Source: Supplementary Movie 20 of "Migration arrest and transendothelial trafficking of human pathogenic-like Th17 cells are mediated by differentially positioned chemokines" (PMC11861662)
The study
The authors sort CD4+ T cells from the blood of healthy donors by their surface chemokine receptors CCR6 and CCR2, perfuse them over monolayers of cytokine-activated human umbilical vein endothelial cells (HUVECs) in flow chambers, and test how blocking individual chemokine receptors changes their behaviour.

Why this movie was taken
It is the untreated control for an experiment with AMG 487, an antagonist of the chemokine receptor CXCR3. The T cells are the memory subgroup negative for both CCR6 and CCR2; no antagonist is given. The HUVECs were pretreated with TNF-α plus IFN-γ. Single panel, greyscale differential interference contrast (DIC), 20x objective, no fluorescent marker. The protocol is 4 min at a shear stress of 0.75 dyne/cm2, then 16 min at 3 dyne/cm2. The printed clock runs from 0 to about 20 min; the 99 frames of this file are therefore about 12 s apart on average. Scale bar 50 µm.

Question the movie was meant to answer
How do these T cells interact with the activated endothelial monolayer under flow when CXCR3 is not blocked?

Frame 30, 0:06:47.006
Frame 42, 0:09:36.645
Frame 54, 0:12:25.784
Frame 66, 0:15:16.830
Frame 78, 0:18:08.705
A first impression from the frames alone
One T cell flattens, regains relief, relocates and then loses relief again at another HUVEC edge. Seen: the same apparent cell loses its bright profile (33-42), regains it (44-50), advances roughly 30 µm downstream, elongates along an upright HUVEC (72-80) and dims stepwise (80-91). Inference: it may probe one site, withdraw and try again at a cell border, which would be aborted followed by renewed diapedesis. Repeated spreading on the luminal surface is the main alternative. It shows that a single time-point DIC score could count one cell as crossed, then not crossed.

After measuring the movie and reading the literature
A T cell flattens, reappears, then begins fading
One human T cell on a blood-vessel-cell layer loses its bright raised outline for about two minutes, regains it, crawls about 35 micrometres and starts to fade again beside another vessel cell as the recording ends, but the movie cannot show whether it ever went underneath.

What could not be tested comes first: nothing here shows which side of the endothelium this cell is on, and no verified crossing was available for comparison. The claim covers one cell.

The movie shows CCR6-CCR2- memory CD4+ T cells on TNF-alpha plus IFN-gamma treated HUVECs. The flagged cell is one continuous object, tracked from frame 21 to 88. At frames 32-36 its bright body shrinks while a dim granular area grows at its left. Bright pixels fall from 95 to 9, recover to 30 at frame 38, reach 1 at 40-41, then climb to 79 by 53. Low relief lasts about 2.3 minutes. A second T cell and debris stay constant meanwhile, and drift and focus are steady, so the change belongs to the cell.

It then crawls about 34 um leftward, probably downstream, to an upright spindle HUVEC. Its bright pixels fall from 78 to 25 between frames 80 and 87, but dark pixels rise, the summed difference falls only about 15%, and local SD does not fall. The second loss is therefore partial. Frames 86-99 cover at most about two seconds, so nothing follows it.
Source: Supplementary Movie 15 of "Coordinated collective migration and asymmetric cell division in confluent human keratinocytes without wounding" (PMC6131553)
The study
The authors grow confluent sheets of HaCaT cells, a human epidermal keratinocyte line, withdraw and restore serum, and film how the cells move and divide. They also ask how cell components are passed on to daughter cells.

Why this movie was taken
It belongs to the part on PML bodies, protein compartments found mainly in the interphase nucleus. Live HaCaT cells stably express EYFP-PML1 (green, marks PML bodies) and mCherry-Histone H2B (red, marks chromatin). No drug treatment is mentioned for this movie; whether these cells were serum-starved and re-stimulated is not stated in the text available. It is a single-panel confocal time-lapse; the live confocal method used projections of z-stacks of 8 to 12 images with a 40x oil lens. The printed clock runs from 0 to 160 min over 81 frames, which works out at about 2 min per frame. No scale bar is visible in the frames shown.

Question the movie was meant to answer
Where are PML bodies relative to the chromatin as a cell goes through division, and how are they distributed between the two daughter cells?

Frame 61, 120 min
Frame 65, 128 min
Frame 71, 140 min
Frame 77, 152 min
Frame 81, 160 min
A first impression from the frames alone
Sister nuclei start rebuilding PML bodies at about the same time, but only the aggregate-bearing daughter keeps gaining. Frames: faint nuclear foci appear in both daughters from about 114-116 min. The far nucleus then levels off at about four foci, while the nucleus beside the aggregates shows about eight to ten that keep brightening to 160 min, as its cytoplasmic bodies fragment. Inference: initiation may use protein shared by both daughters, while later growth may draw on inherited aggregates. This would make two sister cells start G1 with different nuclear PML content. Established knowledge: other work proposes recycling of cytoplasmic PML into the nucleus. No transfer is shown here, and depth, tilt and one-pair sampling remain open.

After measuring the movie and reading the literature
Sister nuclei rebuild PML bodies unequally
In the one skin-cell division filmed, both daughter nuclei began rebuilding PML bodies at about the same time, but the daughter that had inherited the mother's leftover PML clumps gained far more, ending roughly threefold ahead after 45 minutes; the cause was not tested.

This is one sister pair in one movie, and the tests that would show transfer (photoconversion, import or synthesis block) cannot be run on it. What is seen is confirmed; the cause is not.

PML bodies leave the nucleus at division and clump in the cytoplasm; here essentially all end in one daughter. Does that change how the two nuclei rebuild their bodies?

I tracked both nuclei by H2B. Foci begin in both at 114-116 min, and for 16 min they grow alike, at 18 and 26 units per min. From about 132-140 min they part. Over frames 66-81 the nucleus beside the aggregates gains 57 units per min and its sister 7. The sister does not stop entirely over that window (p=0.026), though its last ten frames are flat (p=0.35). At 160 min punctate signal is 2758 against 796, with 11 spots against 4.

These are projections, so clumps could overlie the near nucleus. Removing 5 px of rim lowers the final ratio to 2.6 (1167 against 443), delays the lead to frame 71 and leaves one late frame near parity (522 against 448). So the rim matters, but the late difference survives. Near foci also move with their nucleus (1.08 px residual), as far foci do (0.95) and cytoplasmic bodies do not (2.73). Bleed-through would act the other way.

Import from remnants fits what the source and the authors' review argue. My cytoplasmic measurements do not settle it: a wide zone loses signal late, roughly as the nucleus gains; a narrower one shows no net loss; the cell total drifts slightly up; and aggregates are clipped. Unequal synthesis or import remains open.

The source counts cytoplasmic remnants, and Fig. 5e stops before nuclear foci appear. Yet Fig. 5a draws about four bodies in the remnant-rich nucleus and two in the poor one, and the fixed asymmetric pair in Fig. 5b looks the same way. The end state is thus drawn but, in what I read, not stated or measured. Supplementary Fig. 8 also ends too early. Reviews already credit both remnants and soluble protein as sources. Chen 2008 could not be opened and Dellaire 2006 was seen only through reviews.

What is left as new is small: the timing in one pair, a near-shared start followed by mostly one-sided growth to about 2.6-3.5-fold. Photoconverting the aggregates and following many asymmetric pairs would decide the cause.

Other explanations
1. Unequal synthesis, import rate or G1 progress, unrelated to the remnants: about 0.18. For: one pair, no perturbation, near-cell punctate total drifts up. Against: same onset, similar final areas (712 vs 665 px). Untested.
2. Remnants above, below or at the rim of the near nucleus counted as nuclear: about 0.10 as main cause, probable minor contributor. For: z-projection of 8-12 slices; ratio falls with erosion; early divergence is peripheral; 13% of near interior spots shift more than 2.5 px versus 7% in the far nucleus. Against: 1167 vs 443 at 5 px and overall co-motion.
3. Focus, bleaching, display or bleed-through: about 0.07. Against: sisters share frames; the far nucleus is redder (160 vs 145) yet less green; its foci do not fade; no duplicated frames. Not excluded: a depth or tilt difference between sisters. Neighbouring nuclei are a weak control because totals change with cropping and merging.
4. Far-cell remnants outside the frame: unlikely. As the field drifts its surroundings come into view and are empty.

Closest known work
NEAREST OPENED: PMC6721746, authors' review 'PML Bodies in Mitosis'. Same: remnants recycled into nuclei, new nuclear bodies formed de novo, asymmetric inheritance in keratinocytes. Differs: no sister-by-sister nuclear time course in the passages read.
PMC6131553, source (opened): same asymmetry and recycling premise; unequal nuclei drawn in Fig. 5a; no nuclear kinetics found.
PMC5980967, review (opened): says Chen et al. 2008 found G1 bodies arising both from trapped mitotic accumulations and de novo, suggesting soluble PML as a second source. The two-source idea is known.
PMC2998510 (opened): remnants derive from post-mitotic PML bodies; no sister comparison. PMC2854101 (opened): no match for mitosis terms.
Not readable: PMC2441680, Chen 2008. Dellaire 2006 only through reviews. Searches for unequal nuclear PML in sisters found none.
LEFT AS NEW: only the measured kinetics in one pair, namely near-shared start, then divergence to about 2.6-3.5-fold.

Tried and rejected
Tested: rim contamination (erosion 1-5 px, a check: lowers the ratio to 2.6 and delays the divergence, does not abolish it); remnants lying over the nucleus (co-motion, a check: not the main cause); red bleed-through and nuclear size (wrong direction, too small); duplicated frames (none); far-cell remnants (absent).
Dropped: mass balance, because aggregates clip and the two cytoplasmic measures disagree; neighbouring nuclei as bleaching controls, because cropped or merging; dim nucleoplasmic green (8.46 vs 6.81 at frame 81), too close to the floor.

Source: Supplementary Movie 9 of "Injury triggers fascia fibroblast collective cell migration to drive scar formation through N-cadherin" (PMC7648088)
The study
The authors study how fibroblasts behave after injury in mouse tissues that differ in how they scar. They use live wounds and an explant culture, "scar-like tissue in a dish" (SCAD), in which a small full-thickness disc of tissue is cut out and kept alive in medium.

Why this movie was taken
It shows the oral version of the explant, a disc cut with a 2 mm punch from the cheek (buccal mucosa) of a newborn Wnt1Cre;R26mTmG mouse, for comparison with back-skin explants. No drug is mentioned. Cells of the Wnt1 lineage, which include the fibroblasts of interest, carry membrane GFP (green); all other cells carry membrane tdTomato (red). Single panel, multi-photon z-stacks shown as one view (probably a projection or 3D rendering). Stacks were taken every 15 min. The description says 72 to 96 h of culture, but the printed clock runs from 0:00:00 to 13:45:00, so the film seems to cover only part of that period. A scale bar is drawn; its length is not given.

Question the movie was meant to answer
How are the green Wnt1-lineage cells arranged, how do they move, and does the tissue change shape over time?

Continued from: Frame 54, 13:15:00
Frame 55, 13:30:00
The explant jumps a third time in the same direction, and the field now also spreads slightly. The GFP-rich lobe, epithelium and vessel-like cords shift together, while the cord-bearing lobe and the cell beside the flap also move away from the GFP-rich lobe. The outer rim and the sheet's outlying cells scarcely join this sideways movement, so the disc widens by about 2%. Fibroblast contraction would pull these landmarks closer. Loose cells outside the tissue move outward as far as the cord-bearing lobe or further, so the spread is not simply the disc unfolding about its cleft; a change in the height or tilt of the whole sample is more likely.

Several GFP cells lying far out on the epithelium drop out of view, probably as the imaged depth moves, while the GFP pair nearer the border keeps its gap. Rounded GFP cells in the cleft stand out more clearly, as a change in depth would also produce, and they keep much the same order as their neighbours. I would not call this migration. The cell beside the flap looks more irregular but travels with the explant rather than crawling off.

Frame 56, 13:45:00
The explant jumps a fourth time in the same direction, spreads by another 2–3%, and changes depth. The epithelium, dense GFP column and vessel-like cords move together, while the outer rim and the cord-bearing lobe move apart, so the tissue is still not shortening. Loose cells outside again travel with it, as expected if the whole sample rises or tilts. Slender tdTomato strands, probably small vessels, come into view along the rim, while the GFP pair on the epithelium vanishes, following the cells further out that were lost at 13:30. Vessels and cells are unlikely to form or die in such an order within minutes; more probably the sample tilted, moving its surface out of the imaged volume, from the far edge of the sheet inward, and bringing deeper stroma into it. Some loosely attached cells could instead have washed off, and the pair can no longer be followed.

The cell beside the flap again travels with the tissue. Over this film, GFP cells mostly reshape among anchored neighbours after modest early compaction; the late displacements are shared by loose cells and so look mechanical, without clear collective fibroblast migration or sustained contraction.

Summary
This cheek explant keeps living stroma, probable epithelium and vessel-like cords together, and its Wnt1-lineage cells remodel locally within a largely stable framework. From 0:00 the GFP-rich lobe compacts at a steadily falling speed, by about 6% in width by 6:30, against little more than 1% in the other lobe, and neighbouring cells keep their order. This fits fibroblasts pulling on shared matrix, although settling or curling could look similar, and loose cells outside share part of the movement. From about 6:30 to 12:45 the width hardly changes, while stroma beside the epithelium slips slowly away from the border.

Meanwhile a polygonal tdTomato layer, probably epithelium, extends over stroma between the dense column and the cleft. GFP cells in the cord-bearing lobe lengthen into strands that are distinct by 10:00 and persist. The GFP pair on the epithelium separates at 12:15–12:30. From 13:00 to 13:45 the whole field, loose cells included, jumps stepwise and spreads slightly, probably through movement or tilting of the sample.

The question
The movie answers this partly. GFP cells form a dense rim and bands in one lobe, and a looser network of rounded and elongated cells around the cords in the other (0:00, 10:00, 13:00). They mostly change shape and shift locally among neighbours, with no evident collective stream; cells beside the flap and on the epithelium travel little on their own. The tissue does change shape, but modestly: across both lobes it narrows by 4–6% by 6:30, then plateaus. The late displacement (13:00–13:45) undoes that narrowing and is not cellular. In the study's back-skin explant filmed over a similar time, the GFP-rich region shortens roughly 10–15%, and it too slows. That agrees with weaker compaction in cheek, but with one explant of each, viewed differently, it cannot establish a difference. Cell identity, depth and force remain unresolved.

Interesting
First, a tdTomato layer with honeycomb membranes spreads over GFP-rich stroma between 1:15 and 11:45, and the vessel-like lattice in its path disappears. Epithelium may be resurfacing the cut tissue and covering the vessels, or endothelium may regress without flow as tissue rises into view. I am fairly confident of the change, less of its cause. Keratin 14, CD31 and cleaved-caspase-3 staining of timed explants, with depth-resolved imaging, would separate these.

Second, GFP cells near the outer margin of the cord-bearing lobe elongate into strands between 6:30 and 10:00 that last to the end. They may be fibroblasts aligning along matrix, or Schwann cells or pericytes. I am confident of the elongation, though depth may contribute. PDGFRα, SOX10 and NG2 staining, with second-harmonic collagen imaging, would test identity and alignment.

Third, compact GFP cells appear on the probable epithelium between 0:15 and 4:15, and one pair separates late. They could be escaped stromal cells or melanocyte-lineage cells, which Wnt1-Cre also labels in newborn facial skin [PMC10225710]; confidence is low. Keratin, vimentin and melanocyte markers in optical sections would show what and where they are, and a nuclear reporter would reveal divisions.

» **To do**: Look above for the line containing "It is the untreated". Output from there through the line containing "Frame 78, 0:18:08.705", exactly and inclusively.

» **Result of this exercise**:
It is the untreated control for an experiment with AMG 487, an antagonist of the chemokine receptor CXCR3. The T cells are the memory subgroup negative for both CCR6 and CCR2; no antagonist is given. The HUVECs were pretreated with TNF-α plus IFN-γ. Single panel, greyscale differential interference contrast (DIC), 20x objective, no fluorescent marker. The protocol is 4 min at a shear stress of 0.75 dyne/cm2, then 16 min at 3 dyne/cm2. The printed clock runs from 0 to about 20 min; the 99 frames of this file are therefore about 12 s apart on average. Scale bar 50 µm.

Question the movie was meant to answer
How do these T cells interact with the activated endothelial monolayer under flow when CXCR3 is not blocked?

Frame 30, 0:06:47.006
Frame 42, 0:09:36.645
Frame 54, 0:12:25.784
Frame 66, 0:15:16.830
Frame 78, 0:18:08.705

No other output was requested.